Purpose: Past literature has reported metabolic syndrome (MetS) to complicate postoperative care in patients undergoing various surgical procedures. We sought to analyze the impact of MetS on 30-day outcomes following hip fracture surgeries in the geriatric population.
Materials and methods: The 2015-2016 ACS-NSQIP database was queried for patients undergoing hip fracture repair using CPT codes for total hip arthroplasty (27130), hemiarthroplasty (27125) and open reduction internal fixation (27236, 27244, 27245). Only patients ≥ 65 years of age undergoing surgery due to a traumatic hip fracture were included in the study. MetS was defined using preset criteria used by other NSQIP studies as the presence of-(1) diabetes mellitus AND (2) hypertension requiring medication AND (3) BMI ≥ 30 kg/m2.
Results: Out of 31,621 patients, a total of 1388 (4.4%) geriatric patients with MetS underwent hip fracture surgery.
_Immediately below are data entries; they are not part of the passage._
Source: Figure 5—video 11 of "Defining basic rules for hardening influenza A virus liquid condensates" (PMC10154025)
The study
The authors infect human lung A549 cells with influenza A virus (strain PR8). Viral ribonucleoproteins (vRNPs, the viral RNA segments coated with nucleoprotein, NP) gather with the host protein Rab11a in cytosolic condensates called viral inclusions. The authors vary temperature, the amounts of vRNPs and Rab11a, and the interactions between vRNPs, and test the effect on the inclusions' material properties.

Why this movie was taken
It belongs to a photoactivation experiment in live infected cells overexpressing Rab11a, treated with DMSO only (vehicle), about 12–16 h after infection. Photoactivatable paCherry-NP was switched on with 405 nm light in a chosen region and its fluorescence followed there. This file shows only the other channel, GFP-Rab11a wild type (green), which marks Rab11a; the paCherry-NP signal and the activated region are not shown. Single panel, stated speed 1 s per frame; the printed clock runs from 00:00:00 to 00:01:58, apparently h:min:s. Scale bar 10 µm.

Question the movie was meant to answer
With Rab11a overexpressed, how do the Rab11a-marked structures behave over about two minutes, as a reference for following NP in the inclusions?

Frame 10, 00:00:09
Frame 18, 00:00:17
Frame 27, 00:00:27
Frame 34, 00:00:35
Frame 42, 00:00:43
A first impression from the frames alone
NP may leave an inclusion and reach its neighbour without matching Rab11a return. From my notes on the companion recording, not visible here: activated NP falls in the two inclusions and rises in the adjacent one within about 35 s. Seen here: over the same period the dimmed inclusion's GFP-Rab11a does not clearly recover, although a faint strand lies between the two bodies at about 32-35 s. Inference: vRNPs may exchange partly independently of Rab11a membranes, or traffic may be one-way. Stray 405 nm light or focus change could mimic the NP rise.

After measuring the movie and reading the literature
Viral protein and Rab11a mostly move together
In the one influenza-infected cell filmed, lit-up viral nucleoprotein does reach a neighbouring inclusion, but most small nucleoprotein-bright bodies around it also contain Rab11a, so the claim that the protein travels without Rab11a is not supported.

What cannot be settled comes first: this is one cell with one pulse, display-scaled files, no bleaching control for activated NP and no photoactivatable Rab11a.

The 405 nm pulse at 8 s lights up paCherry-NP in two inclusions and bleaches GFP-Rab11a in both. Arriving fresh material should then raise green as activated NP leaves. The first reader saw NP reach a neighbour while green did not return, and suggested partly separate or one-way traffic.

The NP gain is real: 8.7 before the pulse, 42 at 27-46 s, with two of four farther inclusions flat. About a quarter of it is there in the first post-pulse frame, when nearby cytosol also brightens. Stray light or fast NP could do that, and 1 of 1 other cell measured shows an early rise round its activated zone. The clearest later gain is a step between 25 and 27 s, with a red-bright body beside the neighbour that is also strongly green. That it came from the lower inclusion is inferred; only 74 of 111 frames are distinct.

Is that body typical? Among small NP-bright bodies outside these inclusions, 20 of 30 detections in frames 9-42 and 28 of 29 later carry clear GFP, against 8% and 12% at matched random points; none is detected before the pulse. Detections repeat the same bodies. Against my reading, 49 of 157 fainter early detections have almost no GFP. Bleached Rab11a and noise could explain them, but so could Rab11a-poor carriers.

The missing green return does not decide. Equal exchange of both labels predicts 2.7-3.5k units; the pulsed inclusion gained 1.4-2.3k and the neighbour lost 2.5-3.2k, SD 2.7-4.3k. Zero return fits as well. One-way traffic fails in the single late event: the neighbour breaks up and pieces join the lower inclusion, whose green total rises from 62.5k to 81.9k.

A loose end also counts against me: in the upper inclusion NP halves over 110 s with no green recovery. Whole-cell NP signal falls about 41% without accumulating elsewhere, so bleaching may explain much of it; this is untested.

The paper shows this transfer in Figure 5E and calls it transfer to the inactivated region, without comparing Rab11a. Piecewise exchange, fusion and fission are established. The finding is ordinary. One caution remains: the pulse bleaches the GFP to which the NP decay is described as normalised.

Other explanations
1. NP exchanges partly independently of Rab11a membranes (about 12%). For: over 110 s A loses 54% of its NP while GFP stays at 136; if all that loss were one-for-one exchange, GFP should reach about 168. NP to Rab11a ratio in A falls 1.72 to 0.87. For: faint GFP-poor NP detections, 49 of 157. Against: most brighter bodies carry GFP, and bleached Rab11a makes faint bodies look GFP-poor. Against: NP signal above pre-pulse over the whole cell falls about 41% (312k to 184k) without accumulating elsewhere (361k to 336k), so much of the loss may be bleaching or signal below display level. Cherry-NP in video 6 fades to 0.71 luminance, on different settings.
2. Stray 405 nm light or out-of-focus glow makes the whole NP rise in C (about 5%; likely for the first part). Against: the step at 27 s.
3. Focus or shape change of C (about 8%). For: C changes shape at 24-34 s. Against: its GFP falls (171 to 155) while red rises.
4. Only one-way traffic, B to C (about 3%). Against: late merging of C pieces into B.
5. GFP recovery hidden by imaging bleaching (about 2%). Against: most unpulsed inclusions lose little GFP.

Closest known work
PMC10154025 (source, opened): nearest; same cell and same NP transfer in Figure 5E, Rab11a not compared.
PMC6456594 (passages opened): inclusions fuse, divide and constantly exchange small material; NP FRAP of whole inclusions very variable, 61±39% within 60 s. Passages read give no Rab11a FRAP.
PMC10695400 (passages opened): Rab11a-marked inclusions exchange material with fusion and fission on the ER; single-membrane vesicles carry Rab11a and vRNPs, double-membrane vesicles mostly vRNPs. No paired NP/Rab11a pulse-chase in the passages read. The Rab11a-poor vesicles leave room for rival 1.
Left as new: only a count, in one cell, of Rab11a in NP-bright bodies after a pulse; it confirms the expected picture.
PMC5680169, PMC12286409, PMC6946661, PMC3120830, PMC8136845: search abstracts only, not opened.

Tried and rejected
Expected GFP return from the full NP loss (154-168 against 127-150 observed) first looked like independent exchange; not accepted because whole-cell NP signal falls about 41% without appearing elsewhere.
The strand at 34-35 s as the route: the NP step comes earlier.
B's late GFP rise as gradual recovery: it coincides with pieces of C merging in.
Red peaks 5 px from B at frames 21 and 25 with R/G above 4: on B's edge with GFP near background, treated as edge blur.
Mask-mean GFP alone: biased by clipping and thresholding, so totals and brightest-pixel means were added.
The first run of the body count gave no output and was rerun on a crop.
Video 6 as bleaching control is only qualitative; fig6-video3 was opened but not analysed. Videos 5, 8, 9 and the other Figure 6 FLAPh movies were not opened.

Following adjusted analysis, the presence of MetS was associated with higher odds of a prolonged length of stay > 5 days (OR 1.14 [95% CI 1.01-1.29]; p = 0.031), deep SSI (OR 2.48 [95% CI 1.20-5.14]; p = 0.014), progressive renal insufficiency (OR 3.27 [95% CI 1.98-5.42]; p < 0.001), acute renal failure (OR 2.08 [95% CI 1.04-4.15]; p = 0.038), urinary tract infection (OR 1.43 [95% CI 1.12-1.81]; p = 0.004), 30-day readmissions (OR 1.28 [95% CI 1.08-1.52]; p = 0.005) and a non-home discharge (OR 1.42 [95% CI 1.18-1.71]; p < 0.001).
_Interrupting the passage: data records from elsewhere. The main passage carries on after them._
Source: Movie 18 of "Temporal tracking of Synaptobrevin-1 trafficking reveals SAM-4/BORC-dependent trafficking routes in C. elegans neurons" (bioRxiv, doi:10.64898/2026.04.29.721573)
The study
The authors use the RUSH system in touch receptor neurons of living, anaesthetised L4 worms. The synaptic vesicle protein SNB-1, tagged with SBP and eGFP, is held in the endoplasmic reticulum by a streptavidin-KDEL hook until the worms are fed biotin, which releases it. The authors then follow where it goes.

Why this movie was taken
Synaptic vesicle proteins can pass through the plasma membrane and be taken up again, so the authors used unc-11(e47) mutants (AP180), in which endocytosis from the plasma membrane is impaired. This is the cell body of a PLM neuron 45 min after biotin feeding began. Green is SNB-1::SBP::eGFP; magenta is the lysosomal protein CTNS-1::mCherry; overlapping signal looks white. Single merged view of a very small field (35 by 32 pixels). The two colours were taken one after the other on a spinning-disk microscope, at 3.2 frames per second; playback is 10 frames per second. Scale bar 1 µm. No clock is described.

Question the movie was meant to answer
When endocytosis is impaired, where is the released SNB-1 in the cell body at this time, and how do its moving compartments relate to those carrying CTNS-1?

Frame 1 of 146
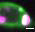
The PLM touch neuron makes the vesicle SNARE SNB-1 in its cell body, where new protein passes from ER through Golgi into carriers bound for the axon. Some synaptic vesicle proteins may first visit the plasma membrane and be taken up again. AP180/UNC-11 helps clathrin coats retrieve SNB-1, and in other work unc-11 mutants accumulate synaptic vesicle proteins on the plasma membrane (PMC12893657). Biotin has freed the hooked SNB-1 from the ER, so the movie asks where it goes when retrieval is impaired, and whether it still reaches compartments carrying the lysosomal protein CTNS-1.

At 45 minutes, much of the SNB-1 forms a nearly continuous rim around a dim interior, possibly the nucleus. The rim's two sides lie about 2.4 µm apart and each is 0.5-0.7 µm thick, wider than one membrane should look. SNB-1 stranded at the surface would fit, but the study's wild-type cell before biotin, with SNB-1 still held in the ER, shows a similar ring around its nucleus, so the rim could be perinuclear ER, surface or both. A compact spot against the rim is bright in SNB-1 and also carries CTNS-1 above the rim's level. Next to it, at the end of the cell body, a structure about 1 µm across carries both proteins strongly; it may be one lysosome-related organelle or a cluster. Another CTNS-1 compartment, near the opposite rim, holds little SNB-1, so the two proteins share only some compartments.

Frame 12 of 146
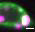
A compartment carrying CTNS-1 now travels through the cell body, probably pulled by motors along microtubules. It first shows as a pale patch where the rim passes the CTNS-1 compartment opposite the SNB-1 spot. It then runs along the rim toward the large double-labelled structure, covering roughly 1.5 µm in about 1.6 s. A directed run near 1 µm/s is too fast and straight for diffusion of an organelle this size. The CTNS-1 compartment looks smaller afterwards, so the carrier may have split from it, but it could equally have been sitting alongside.

The carrier holds little SNB-1. It looks pale because it crosses the SNB-1-rich rim, but it adds only a slight SNB-1 rise as it passes, proportionally no more than the SNB-1-poor compartment behind it. Late in the run the carrier travels about 0.25 µm outside the rim's brightest line. An internal carrier could not lie outside the plasma membrane at the same depth, so the rim here is probably not surface SNB-1 alone, although carrier and rim could lie at different depths. The rim, the SNB-1 spot and the large structure stay in place, so most SNB-1 here is not moving in carriers.

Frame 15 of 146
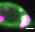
The CTNS-1 carrier reaches the large double-labelled structure and stops there, as a lysosome-related organelle would when it docks with a partner. It advances about 0.3 µm in the first 0.3 s, close to its earlier speed, then slows as the two make contact. By the end, about 0.9 s after the last note, it forms a continuous extension on the structure's flank beside the rim. This could be tethering, a brief contact or the start of fusion. The extension is still recognisable, so complete merging is not shown, and contents could mix without the blurred outlines revealing it.

As the carrier slows, its CTNS-1-rich signal turns paler, so SNB-1 and CTNS-1 overlap more. Because it brought little SNB-1 with it, this is most simply blur from the bright double-labelled neighbour, though SNB-1 passing into it cannot be excluded. The SNB-1 rim and spot hold their positions.

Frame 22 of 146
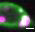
The CTNS-1 carrier stays attached to the large double-labelled structure for the next 2 s or so, making a brief collision less likely. It persists as a bulge on the structure's flank, with CTNS-1 strongest at its tip, so tethering or partial fusion both remain possible. The structure probably contains several closely packed compartments: CTNS-1 dominates both the bulge and the outer side while SNB-1 is strong between them, a pattern that a simple shift between channels would not produce. The balance at the outer upper edge fluctuates, so it does not show SNB-1 arriving.

The CTNS-1-rich compartment opposite wavers within about 0.1 µm and then jumps roughly 0.1 µm into the cell body in the last 0.3 s, which is too small and abrupt to distinguish motor pulling from jitter. Because the field edge cuts it off, its earlier apparent shrinkage is poor evidence that the carrier split from it. It still holds little SNB-1, while the SNB-1 rim and spot persist, so released protein shows no visible net shift toward lysosomal compartments.

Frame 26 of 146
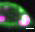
The docked CTNS-1 carrier remains with the large double-labelled structure, now more than 3 s after it arrived, so the two are probably held by a tether or partly fused. Its CTNS-1-rich tip still stands out on the flank and varies in prominence without steadily shrinking or pulling away; full merger is therefore still not shown.

The CTNS-1-rich compartment opposite stops advancing: it slips back by about a pixel (roughly 0.1 µm) and then wavers there. The slow inward creep in the previous note therefore looks more like confined jitter of an anchored organelle than sustained motor pulling. A dimmer patch just inside the rim on the SNB-1 spot's side carries weak CTNS-1 beside some SNB-1 and also stays put, perhaps a small or out-of-focus compartment.

The SNB-1 rim and spot persist. Over this 1.25 s no new carrier clearly leaves the rim, consistent with slow retrieval from the surface, though far too short to test it.

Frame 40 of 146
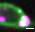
The compartments largely keep their arrangement for about 4 s, although the opposite CTNS-1 compartment edges 0.1-0.2 µm inward over about a second and then settles. What moves at the end is probably the animal, not the SNB-1. The rim on the spot's side, the SNB-1 spot and the SNB-1 inside the large structure all step together by roughly 0.15-0.2 µm within a single 0.3 s interval. Motors or endocytosis would not displace a rim and internal pools in unison. CTNS-1 in the large structure makes a smaller shift of about 0.1 µm the same way one frame earlier, as expected if the worm twitched between the two sequential exposures, with SNB-1 recorded first.

That mismatch also explains why the docked carrier suddenly looks richer in SNB-1 while CTNS-1 stands out more on the structure's outer side, so neither change shows cargo transfer or sorting. Before the step, the carrier's CTNS-1-rich tip was still distinguishable on the flank. It has now stayed attached for about 8 s, which favours stable tethering or partial fusion, with full merger still unproven. The SNB-1 rim persists, with no carrier clearly leaving it.

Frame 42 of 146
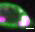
The SNB-1 pools spring back together within about 0.6 s, supporting a brief twitch or other whole-cell displacement rather than membrane traffic. The curved end of the rim, the SNB-1 spot and the SNB-1 in the large structure all return toward the cell's end by roughly 0.15 µm, most of it in the first 0.3 s, while CTNS-1 barely moves. Endocytosis would not carry surface and internal pools out and back in step.

As the two signals realign, SNB-1 again overlaps CTNS-1 over the structure's outer upper part, and the docked carrier's CTNS-1-rich tip reappears on the flank. The carrier therefore did not gain lasting SNB-1 during the step, and after more than 8 s the two compartments still have not visibly merged. The SNB-1 spot looks slightly dimmer and drawn out along the rim, which may be only a small focus change. The peripheral SNB-1 persists, with no carrier seen leaving it.

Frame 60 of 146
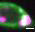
The lysosomal compartments and the SNB-1 rim keep their arrangement for most of these 5.6 s, which fits a stable SNB-1 population rather than one clearing quickly into CTNS-1 compartments. The SNB-1 spot is compact again within about 1 s, so its earlier dimming was probably a focus change, not loss of cargo. The docked carrier keeps its CTNS-1-rich tip until near the end. It has now stayed attached for about 14 s, which favours a tether or partial fusion over a chance encounter.

In the last 0.3 s the carrier's tip draws in by about 0.05 µm and CTNS-1 in the large structure extends slightly toward the cell's end, while the SNB-1 spot and the opposite CTNS-1 compartment stay put. A small rotation within the structure or slight motion between the sequential exposures would both do this, and neither amounts to sorting or fusion. No carrier clearly leaves the rim.

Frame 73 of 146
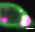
The docked CTNS-1 carrier draws in closer to the large double-labelled structure, after about 18 s of contact. Its CTNS-1-rich tip still projects at first, but over roughly the last second the bulge shortens by about 0.1 µm and turns paler. Progressive fusion could do this, but so could the carrier rolling against its partner or tilting out of focus. A pale remnant persists, so full merger remains unproven. SNB-1 exposed on the structure's inner upper side is overlapped by CTNS-1 again over about 1.5 s, so that exposure was no lasting separation of the two proteins.

The CTNS-1-rich compartment opposite holds its place until the last 0.3 s, then moves about 0.2 µm toward the cell's end and nearer the adjacent rim. The SNB-1 spot and large structure do not follow, so the organelle probably moved by itself, by motor pulling or a shift on a loose tether. The SNB-1 rim shows no clear loss.

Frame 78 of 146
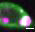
The docked CTNS-1 carrier is still a distinct compartment, because its CTNS-1-rich tip projects slightly farther from the large structure's flank again, by less than 0.1 µm, within 1.6 s. The shortening described in the last note was therefore reversible. The carrier probably rocks against its partner on a tether or narrow attachment, or tilts in and out of focus, rather than fusing steadily.

The opposite CTNS-1 compartment completes an independent step: it advances nearly 0.1 µm more toward the cell's end in the first second and then holds, about 0.27 µm from where it began. The SNB-1 spot shifts by less than 0.1 µm over the same time, so a displacement of the whole cell cannot account for it. Motor pulling or release from a tether could. It still carries little SNB-1.

Meanwhile the large structure tilts slightly, its SNB-1 and CTNS-1 both leaning toward the cell's end at the top. This looks like local rotation rather than new SNB-1 arriving. The peripheral SNB-1 persists with no carrier clearly leaving it.

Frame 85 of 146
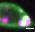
The docked CTNS-1 carrier remains a separate compartment held against the large double-labelled structure, now about 22 s after arrival. Its bulge pales for roughly 0.6 s without measurably shortening, then projects about 0.1 µm farther and closer to the adjacent rim, with a clearer notch on its inner side. Renewed projection after paling supports movement on a tether or narrow attachment over steady fusion, though tilting through focus could contribute.

The structure's components also begin to part: by the end, SNB-1 extends about 0.1 µm farther beyond CTNS-1 on the inner upper side than it did at the start. A small shift between the sequential exposures could contribute, so this is not yet sorting.

The opposite CTNS-1 compartment slips back by no more than about 0.05 µm and so keeps most of its recent advance. That fits a step to a new holding place better than jitter around one anchor.

The SNB-1 spot dims and elongates slightly, as it did before recovering earlier, and the SNB-1 rim persists with no carrier clearly leaving it.

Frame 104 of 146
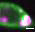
The large double-labelled structure now behaves more like a cluster of separate compartments than one mixed organelle. SNB-1 extends progressively farther beyond CTNS-1 along its inner upper side, the gap between their edges growing from about 0.3 to 0.45 µm over 6 s, with CTNS-1 shifted toward the outer and lower sides. Earlier exposures were smaller and reversed within a second or two. This sustained one, with the SNB-1 spot nearly still and the opposite CTNS-1 compartment not following, favours local rearrangement, perhaps CTNS-1 compartments rolling off an SNB-1-rich neighbour. Motion between exposures could still add to it.

The docked CTNS-1 carrier, about 28 s after arrival, slides lower and draws in by 0.15-0.2 µm. Its CTNS-1-rich tip persists, so tight apposition or partial fusion is possible but full mixing is not shown.

The opposite compartment stays in its new place. The SNB-1 spot is compact again and partly recovers its brightness, so its latest dimming was not simple cargo loss, and the SNB-1 rim persists without a carrier clearly leaving it.

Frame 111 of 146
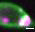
The large double-labelled structure keeps reorganising, and its two proteins change places over about 2 s, as expected of a cluster of compartments sliding or rolling past one another. SNB-1 becomes weaker relative to CTNS-1 along the lower outer side, while on the docked carrier's inner flank the SNB-1 edge advances about 0.2 µm and the flank turns from CTNS-1-rich to strongly double-labelled. The SNB-1 spot moves by less than 0.1 µm, so a whole-cell twitch like the earlier one does not readily explain this.

About 30 s after arrival, the carrier's CTNS-1-rich tip is no longer distinct. Fusion could have mixed in SNB-1, but an SNB-1-containing neighbour moving over the carrier would look the same, and the tip has returned after fading before. SNB-1 stays exposed on the inner upper side, its margin beyond CTNS-1 narrowing only slightly, so the cluster's parts remain separate there.

The opposite CTNS-1 compartment still holds little SNB-1 and begins to move inward in the last fraction of a second. The SNB-1 rim persists, so this is redistribution within the cluster rather than visible delivery from the surface.

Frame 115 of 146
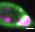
A compartment carrying SNB-1 and CTNS-1 is now drawn out of the cluster, along the nearby rim toward the cell interior. Its leading edge advances about 0.3 µm in 1.25 s. Motor pulling is probable, on either a separate organelle leaving or a tubule stretching from the cluster. A CTNS-1-containing bridge still joins it to the cluster, so neither detachment nor fission is shown.

The compartment looks SNB-1-rich because it lies on the SNB-1-bright rim, but CTNS-1 is raised in it too, and the two signals advance together without a clear leader. It occupies the docked carrier's place, yet it holds far more SNB-1 relative to CTNS-1 than that carrier did on its inbound run. Either a double-labelled neighbour has emerged or the carrier has gained SNB-1 while docked; the frames do not decide.

The opposite CTNS-1 compartment moves 0.2-0.3 µm toward the cluster, fastest at first. The still SNB-1 spot and these converging movements argue against whole-cell drift. The SNB-1 rim persists.

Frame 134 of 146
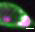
The double-labelled compartment all but leaves the cluster, then snaps back, so its outward movement was a reversible excursion rather than export. It advances another 0.25 µm or so along the rim within about 0.9 s and becomes a round body, separated from the cluster by a clear dip in SNB-1 but only a partial dip in CTNS-1. In the next 0.3 s it recoils about 0.2 µm and afterwards stays on the cluster as a short projection. Recoil this fast suggests a motor losing its hold on something under elastic tension, such as a stretched tubule or tether, and the residual CTNS-1 signal between them is compatible with such a link.

The body carries both proteins: above the rim it adds at least as much displayed CTNS-1 as SNB-1. Other CTNS-1 stays behind on the cluster's inner flank, so the original docked carrier may still be there. Between about 3 and 4 s after the interval begins that flank abruptly disappears; the compartment probably slid over or behind its neighbour, though fusion remains possible.

The opposite CTNS-1 compartment holds its place within about 0.1 µm. In the last 0.3 s the SNB-1 spot dims and shifts about 0.1 µm along the rim toward the cluster. The SNB-1 rim persists.

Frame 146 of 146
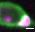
The SNB-1 spot, still against the rim for most of the movie, slides along it toward the cluster and then disappears. It moves roughly another 0.25 µm within about 1 s, its weaker CTNS-1 signal going with it, so this is a compartment moving rather than SNB-1 spreading in a membrane. It rests there, dimmer, for about another second and then falls to the level of the rim within one 0.3 s interval, not returning in the last 1.25 s. The rim and cluster stay equally sharp, so a whole-cell focus change is unlikely. The compartment may have slipped out of the plane, joined the cluster or spilled its SNB-1 into another membrane; the movie does not show which.

The double-labelled projection stays docked on the cluster for these 3.75 s, so its excursion led to renewed contact rather than export. In the last 0.6 s its boundary with the cluster fills in, by sliding together or fusion.

The opposite CTNS-1 compartment jitters, has dimmed since it moved inward, and still holds little SNB-1. Over the roughly 46 s movie, a stable SNB-1 rim persists beside a dynamic cluster shared with CTNS-1. SNB-1 is therefore present with CTNS-1 despite impaired endocytosis, perhaps directly from the Golgi or by residual uptake, but the movie shows neither route.

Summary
SNB-1 released from the ER passes through the Golgi into post-Golgi traffic, and some may cross the plasma membrane. Without AP180, its retrieval should be poor. Throughout these 45 s, SNB-1 forms a rim around a dim interior, possibly the nucleus, while a cluster at the cell's end carries SNB-1 and CTNS-1.

At about 2–3.5 s, a CTNS-1 carrier with little SNB-1 runs along the rim at roughly 1 µm/s, probably motor-driven, and it docks on the cluster by 4.4 s. It then shifts against the cluster for nearly 30 s without demonstrable fusion. At about 12 s, SNB-1 pools step and recoil together, so the cell probably twitched. From about 24 s the cluster's SNB-1 and CTNS-1 parts gradually separate. At 35–36.5 s a compartment carrying both proteins pulls out, then snaps back within about 0.3 s and stays docked.

The opposite CTNS-1 compartment moves inward in two independent steps of nearly 0.3 µm, at about 22–24 s and 34–36 s, without reversing much of either. From about 41.5 s the SNB-1 spot slides roughly 0.4 µm along the rim toward the cluster, and it vanishes at 44 s.

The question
The movie answers partly. Much of the SNB-1 is in the rim from frame 1 to frame 146; one side dims modestly while the other does not, and no carrier is seen budding from it. The rim cannot be taken as surface. The study's wild-type cell before biotin and its unc-11 cell at 20 min show a similar perinuclear ring, each side here is 0.5–0.7 µm thick, and the inbound carrier passes outside its brightest line. Surface SNB-1, perinuclear ER and thin cytoplasm could all contribute.

SNB-1's relation to CTNS-1 is mixed. They overlap in the cluster (frames 1, 26, 73), in the rim-side spot and in the excursion body (frames 115–119), while the opposite compartment and the inbound carrier (frames 8–12) are CTNS-1-rich with little SNB-1. In wild-type PLM processes, other work found that nearly all moving CTNS-1 compartments carry the synaptic vesicle protein SNG-1 (PMC11081264), so shared compartments do not depend on this mutation. The movie does not show how SNB-1 reached them.

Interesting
1. The CTNS-1 carrier docks and shifts for nearly 30 s. Tethering could hold lysosome-related organelles together before, or instead of, fusion. Long contact is fairly certain; a tether is a guess. Simultaneous two-colour super-resolution imaging, a photoconvertible CTNS-1 to detect mixing, and HOPS mutants would test it.

2. A double-labelled compartment nearly leaves the cluster, then recoils about 0.2 µm in 0.3 s. This could be an aborted departure of a compartment carrying vesicle and lysosomal proteins, or a stretched tubule springing back. The excursion is clear, its identity unknown. Labelling Golgi, RAB-3 and endosomes, and repeating in unc-104/KIF1A and dynein mutants, would help.

3. The SNB-1 spot, which also carries CTNS-1, sits against the rim for about 41 s, slides toward the cluster and disappears. Leaving the focal plane, joining the cluster or fusing with another membrane are all possible; the slide is clear, the ending is not. Golgi and clathrin markers, fast z-stacks, and pH-sensitive SNB-1 to separate surface from acidic pools would distinguish these.

Conclusion: MetS is associated with a significantly increased risk of several postoperative complications, readmissions and non-home discharge dispositions. Providers can utilize these data to promote the need for better perioperative care in these high-risk patients.
Keywords: Complications; Geriatric; Hip fracture; MetS; Metabolic syndrome; NSQIP; Outcomes; Readmissions; Repair; Surgery.